• **PROBLEM DETAILS**: Each line below needs to be returned exactly. Skip any picture.

(Stored items)

======

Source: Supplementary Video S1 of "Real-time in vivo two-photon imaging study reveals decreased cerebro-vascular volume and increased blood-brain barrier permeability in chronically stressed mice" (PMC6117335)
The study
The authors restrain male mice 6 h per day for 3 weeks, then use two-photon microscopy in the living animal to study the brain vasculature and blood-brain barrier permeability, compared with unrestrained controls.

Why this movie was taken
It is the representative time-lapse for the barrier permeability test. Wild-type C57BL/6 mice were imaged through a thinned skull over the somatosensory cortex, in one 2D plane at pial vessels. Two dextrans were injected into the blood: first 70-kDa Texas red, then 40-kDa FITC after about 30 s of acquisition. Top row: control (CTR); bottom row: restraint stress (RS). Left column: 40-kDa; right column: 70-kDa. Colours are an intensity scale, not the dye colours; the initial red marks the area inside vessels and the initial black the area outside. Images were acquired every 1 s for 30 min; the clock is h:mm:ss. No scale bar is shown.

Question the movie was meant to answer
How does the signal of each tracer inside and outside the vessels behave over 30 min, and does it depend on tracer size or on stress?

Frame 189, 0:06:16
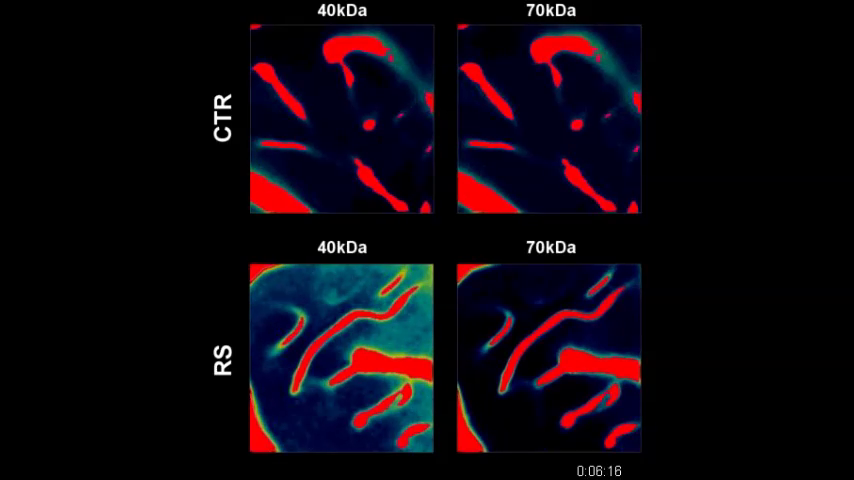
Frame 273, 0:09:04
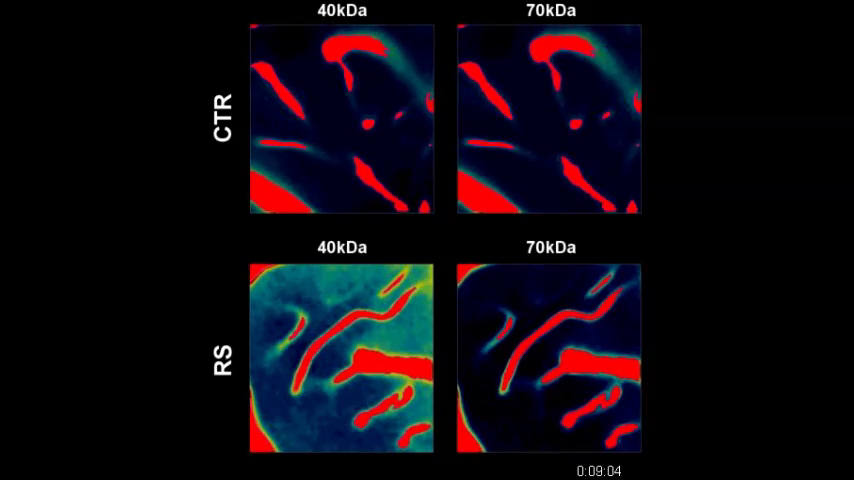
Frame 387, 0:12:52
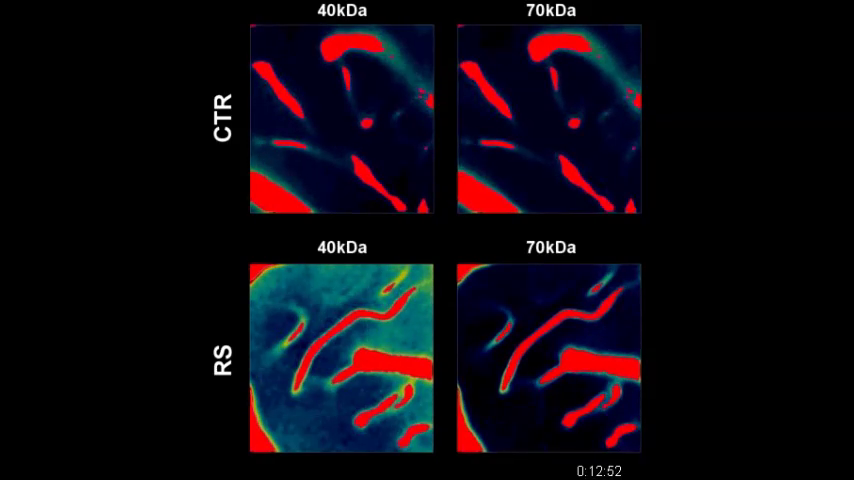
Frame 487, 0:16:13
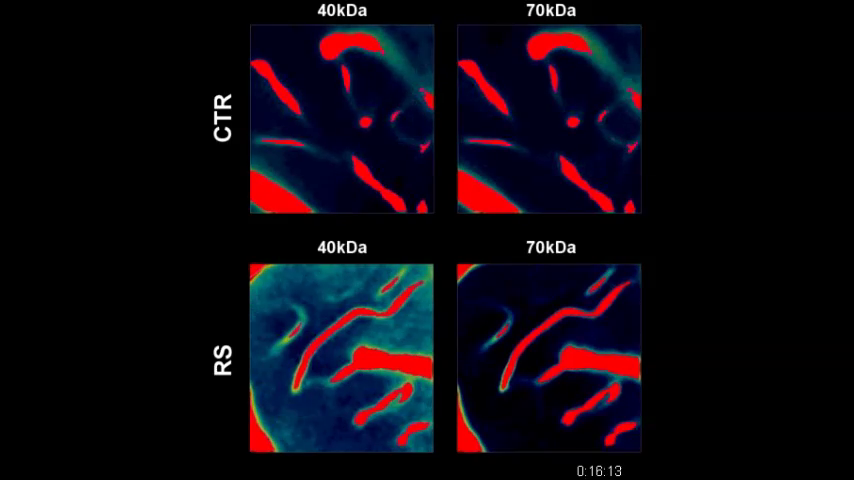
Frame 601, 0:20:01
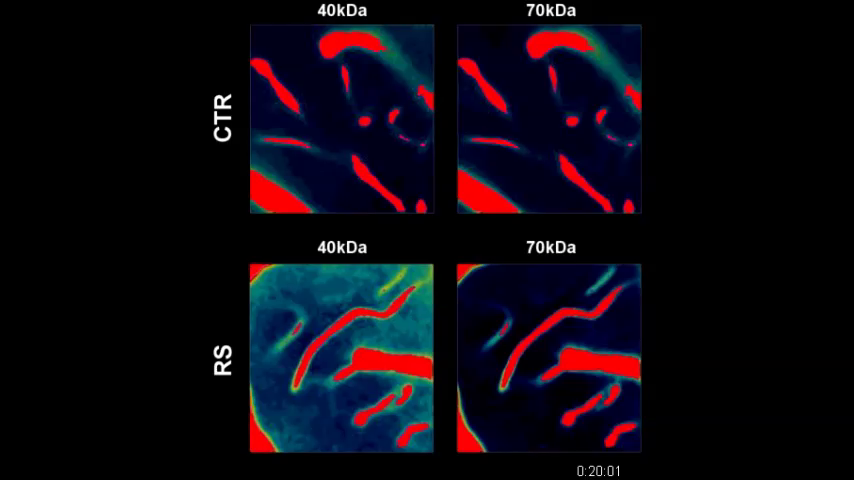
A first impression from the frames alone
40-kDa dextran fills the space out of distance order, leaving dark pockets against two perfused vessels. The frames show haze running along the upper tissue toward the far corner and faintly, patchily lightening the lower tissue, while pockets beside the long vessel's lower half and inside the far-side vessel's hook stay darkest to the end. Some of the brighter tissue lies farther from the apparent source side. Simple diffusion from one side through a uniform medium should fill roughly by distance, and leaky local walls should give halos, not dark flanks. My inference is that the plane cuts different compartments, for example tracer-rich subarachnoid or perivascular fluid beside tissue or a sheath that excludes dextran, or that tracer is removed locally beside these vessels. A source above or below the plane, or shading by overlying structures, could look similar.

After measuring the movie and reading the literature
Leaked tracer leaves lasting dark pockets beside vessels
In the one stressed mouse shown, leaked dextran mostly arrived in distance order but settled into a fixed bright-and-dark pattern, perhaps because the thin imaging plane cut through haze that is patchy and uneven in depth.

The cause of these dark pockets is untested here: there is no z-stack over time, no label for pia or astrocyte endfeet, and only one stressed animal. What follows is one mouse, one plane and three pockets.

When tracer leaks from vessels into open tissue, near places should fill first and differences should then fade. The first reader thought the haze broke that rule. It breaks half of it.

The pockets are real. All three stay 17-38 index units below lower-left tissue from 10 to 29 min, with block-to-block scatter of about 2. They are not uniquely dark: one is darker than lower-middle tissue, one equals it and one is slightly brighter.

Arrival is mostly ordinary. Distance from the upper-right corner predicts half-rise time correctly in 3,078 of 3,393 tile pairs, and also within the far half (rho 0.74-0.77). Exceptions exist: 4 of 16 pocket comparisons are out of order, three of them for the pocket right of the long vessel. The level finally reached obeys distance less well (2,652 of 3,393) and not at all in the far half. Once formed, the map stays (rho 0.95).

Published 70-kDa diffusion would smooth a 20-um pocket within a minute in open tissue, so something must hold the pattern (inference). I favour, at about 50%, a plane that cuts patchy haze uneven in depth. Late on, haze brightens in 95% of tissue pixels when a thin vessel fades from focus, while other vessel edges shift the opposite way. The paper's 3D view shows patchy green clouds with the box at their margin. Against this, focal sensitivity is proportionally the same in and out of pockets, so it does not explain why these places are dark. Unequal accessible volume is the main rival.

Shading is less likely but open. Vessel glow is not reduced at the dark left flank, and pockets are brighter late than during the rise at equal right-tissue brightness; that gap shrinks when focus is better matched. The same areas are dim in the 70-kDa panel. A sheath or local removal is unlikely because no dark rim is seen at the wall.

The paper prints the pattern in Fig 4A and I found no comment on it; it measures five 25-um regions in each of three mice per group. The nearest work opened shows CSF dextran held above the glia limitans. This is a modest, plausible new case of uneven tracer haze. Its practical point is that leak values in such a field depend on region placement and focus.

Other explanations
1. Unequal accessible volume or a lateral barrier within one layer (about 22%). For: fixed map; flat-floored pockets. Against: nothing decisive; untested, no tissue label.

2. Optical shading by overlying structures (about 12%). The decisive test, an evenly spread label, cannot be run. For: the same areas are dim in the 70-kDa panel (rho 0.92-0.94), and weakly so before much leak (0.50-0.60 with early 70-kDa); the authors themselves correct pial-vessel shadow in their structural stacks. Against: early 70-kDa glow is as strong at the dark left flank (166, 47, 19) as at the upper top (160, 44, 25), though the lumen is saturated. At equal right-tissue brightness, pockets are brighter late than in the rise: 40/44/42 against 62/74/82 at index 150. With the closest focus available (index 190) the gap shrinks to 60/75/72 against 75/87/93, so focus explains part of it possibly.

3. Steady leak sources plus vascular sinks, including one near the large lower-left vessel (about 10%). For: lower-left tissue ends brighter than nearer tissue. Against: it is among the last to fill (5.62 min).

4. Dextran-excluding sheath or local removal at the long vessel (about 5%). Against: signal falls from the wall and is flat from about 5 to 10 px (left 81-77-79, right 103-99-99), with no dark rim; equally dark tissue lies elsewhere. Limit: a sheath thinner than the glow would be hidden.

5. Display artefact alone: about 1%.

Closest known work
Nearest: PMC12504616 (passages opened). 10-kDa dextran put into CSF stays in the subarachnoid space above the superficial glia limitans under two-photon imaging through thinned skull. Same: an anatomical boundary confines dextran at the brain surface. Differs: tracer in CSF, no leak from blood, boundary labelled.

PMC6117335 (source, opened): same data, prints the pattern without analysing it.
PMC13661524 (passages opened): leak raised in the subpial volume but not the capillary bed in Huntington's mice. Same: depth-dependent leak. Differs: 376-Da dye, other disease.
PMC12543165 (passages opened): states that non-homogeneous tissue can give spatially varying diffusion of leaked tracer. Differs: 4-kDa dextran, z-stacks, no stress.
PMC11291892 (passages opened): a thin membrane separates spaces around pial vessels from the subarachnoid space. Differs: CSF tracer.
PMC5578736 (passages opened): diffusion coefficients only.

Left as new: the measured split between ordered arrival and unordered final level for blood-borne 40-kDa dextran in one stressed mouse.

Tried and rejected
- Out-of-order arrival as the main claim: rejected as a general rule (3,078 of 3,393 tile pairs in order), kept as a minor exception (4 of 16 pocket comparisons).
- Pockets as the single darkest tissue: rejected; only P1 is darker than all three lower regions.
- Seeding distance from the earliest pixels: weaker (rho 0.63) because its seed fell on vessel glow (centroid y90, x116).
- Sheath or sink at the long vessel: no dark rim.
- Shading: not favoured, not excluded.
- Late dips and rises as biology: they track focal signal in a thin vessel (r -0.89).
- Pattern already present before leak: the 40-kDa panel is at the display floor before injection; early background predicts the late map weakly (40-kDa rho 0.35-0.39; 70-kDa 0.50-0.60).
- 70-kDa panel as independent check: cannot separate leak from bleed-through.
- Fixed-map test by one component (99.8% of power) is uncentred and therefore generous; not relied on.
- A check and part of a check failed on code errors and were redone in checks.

======

• **RESPONSE TO THIS TASK**:
Source: Supplementary Video S1 of "Real-time in vivo two-photon imaging study reveals decreased cerebro-vascular volume and increased blood-brain barrier permeability in chronically stressed mice" (PMC6117335)
The study
The authors restrain male mice 6 h per day for 3 weeks, then use two-photon microscopy in the living animal to study the brain vasculature and blood-brain barrier permeability, compared with unrestrained controls.

Why this movie was taken
It is the representative time-lapse for the barrier permeability test. Wild-type C57BL/6 mice were imaged through a thinned skull over the somatosensory cortex, in one 2D plane at pial vessels. Two dextrans were injected into the blood: first 70-kDa Texas red, then 40-kDa FITC after about 30 s of acquisition. Top row: control (CTR); bottom row: restraint stress (RS). Left column: 40-kDa; right column: 70-kDa. Colours are an intensity scale, not the dye colours; the initial red marks the area inside vessels and the initial black the area outside. Images were acquired every 1 s for 30 min; the clock is h:mm:ss. No scale bar is shown.

Question the movie was meant to answer
How does the signal of each tracer inside and outside the vessels behave over 30 min, and does it depend on tracer size or on stress?

Frame 189, 0:06:16
Frame 273, 0:09:04
Frame 387, 0:12:52
Frame 487, 0:16:13
Frame 601, 0:20:01
A first impression from the frames alone
40-kDa dextran fills the space out of distance order, leaving dark pockets against two perfused vessels. The frames show haze running along the upper tissue toward the far corner and faintly, patchily lightening the lower tissue, while pockets beside the long vessel's lower half and inside the far-side vessel's hook stay darkest to the end. Some of the brighter tissue lies farther from the apparent source side. Simple diffusion from one side through a uniform medium should fill roughly by distance, and leaky local walls should give halos, not dark flanks. My inference is that the plane cuts different compartments, for example tracer-rich subarachnoid or perivascular fluid beside tissue or a sheath that excludes dextran, or that tracer is removed locally beside these vessels. A source above or below the plane, or shading by overlying structures, could look similar.

After measuring the movie and reading the literature
Leaked tracer leaves lasting dark pockets beside vessels
In the one stressed mouse shown, leaked dextran mostly arrived in distance order but settled into a fixed bright-and-dark pattern, perhaps because the thin imaging plane cut through haze that is patchy and uneven in depth.

The cause of these dark pockets is untested here: there is no z-stack over time, no label for pia or astrocyte endfeet, and only one stressed animal. What follows is one mouse, one plane and three pockets.

When tracer leaks from vessels into open tissue, near places should fill first and differences should then fade. The first reader thought the haze broke that rule. It breaks half of it.

The pockets are real. All three stay 17-38 index units below lower-left tissue from 10 to 29 min, with block-to-block scatter of about 2. They are not uniquely dark: one is darker than lower-middle tissue, one equals it and one is slightly brighter.

Arrival is mostly ordinary. Distance from the upper-right corner predicts half-rise time correctly in 3,078 of 3,393 tile pairs, and also within the far half (rho 0.74-0.77). Exceptions exist: 4 of 16 pocket comparisons are out of order, three of them for the pocket right of the long vessel. The level finally reached obeys distance less well (2,652 of 3,393) and not at all in the far half. Once formed, the map stays (rho 0.95).

Published 70-kDa diffusion would smooth a 20-um pocket within a minute in open tissue, so something must hold the pattern (inference). I favour, at about 50%, a plane that cuts patchy haze uneven in depth. Late on, haze brightens in 95% of tissue pixels when a thin vessel fades from focus, while other vessel edges shift the opposite way. The paper's 3D view shows patchy green clouds with the box at their margin. Against this, focal sensitivity is proportionally the same in and out of pockets, so it does not explain why these places are dark. Unequal accessible volume is the main rival.

Shading is less likely but open. Vessel glow is not reduced at the dark left flank, and pockets are brighter late than during the rise at equal right-tissue brightness; that gap shrinks when focus is better matched. The same areas are dim in the 70-kDa panel. A sheath or local removal is unlikely because no dark rim is seen at the wall.

The paper prints the pattern in Fig 4A and I found no comment on it; it measures five 25-um regions in each of three mice per group. The nearest work opened shows CSF dextran held above the glia limitans. This is a modest, plausible new case of uneven tracer haze. Its practical point is that leak values in such a field depend on region placement and focus.

Other explanations
1. Unequal accessible volume or a lateral barrier within one layer (about 22%). For: fixed map; flat-floored pockets. Against: nothing decisive; untested, no tissue label.

2. Optical shading by overlying structures (about 12%). The decisive test, an evenly spread label, cannot be run. For: the same areas are dim in the 70-kDa panel (rho 0.92-0.94), and weakly so before much leak (0.50-0.60 with early 70-kDa); the authors themselves correct pial-vessel shadow in their structural stacks. Against: early 70-kDa glow is as strong at the dark left flank (166, 47, 19) as at the upper top (160, 44, 25), though the lumen is saturated. At equal right-tissue brightness, pockets are brighter late than in the rise: 40/44/42 against 62/74/82 at index 150. With the closest focus available (index 190) the gap shrinks to 60/75/72 against 75/87/93, so focus explains part of it possibly.

3. Steady leak sources plus vascular sinks, including one near the large lower-left vessel (about 10%). For: lower-left tissue ends brighter than nearer tissue. Against: it is among the last to fill (5.62 min).

4. Dextran-excluding sheath or local removal at the long vessel (about 5%). Against: signal falls from the wall and is flat from about 5 to 10 px (left 81-77-79, right 103-99-99), with no dark rim; equally dark tissue lies elsewhere. Limit: a sheath thinner than the glow would be hidden.

5. Display artefact alone: about 1%.

Closest known work
Nearest: PMC12504616 (passages opened). 10-kDa dextran put into CSF stays in the subarachnoid space above the superficial glia limitans under two-photon imaging through thinned skull. Same: an anatomical boundary confines dextran at the brain surface. Differs: tracer in CSF, no leak from blood, boundary labelled.

PMC6117335 (source, opened): same data, prints the pattern without analysing it.
PMC13661524 (passages opened): leak raised in the subpial volume but not the capillary bed in Huntington's mice. Same: depth-dependent leak. Differs: 376-Da dye, other disease.
PMC12543165 (passages opened): states that non-homogeneous tissue can give spatially varying diffusion of leaked tracer. Differs: 4-kDa dextran, z-stacks, no stress.
PMC11291892 (passages opened): a thin membrane separates spaces around pial vessels from the subarachnoid space. Differs: CSF tracer.
PMC5578736 (passages opened): diffusion coefficients only.

Left as new: the measured split between ordered arrival and unordered final level for blood-borne 40-kDa dextran in one stressed mouse.

Tried and rejected
- Out-of-order arrival as the main claim: rejected as a general rule (3,078 of 3,393 tile pairs in order), kept as a minor exception (4 of 16 pocket comparisons).
- Pockets as the single darkest tissue: rejected; only P1 is darker than all three lower regions.
- Seeding distance from the earliest pixels: weaker (rho 0.63) because its seed fell on vessel glow (centroid y90, x116).
- Sheath or sink at the long vessel: no dark rim.
- Shading: not favoured, not excluded.
- Late dips and rises as biology: they track focal signal in a thin vessel (r -0.89).
- Pattern already present before leak: the 40-kDa panel is at the display floor before injection; early background predicts the late map weakly (40-kDa rho 0.35-0.39; 70-kDa 0.50-0.60).
- 70-kDa panel as independent check: cannot separate leak from bleed-through.
- Fixed-map test by one component (99.8% of power) is uncentred and therefore generous; not relied on.
- A check and part of a check failed on code errors and were redone in checks.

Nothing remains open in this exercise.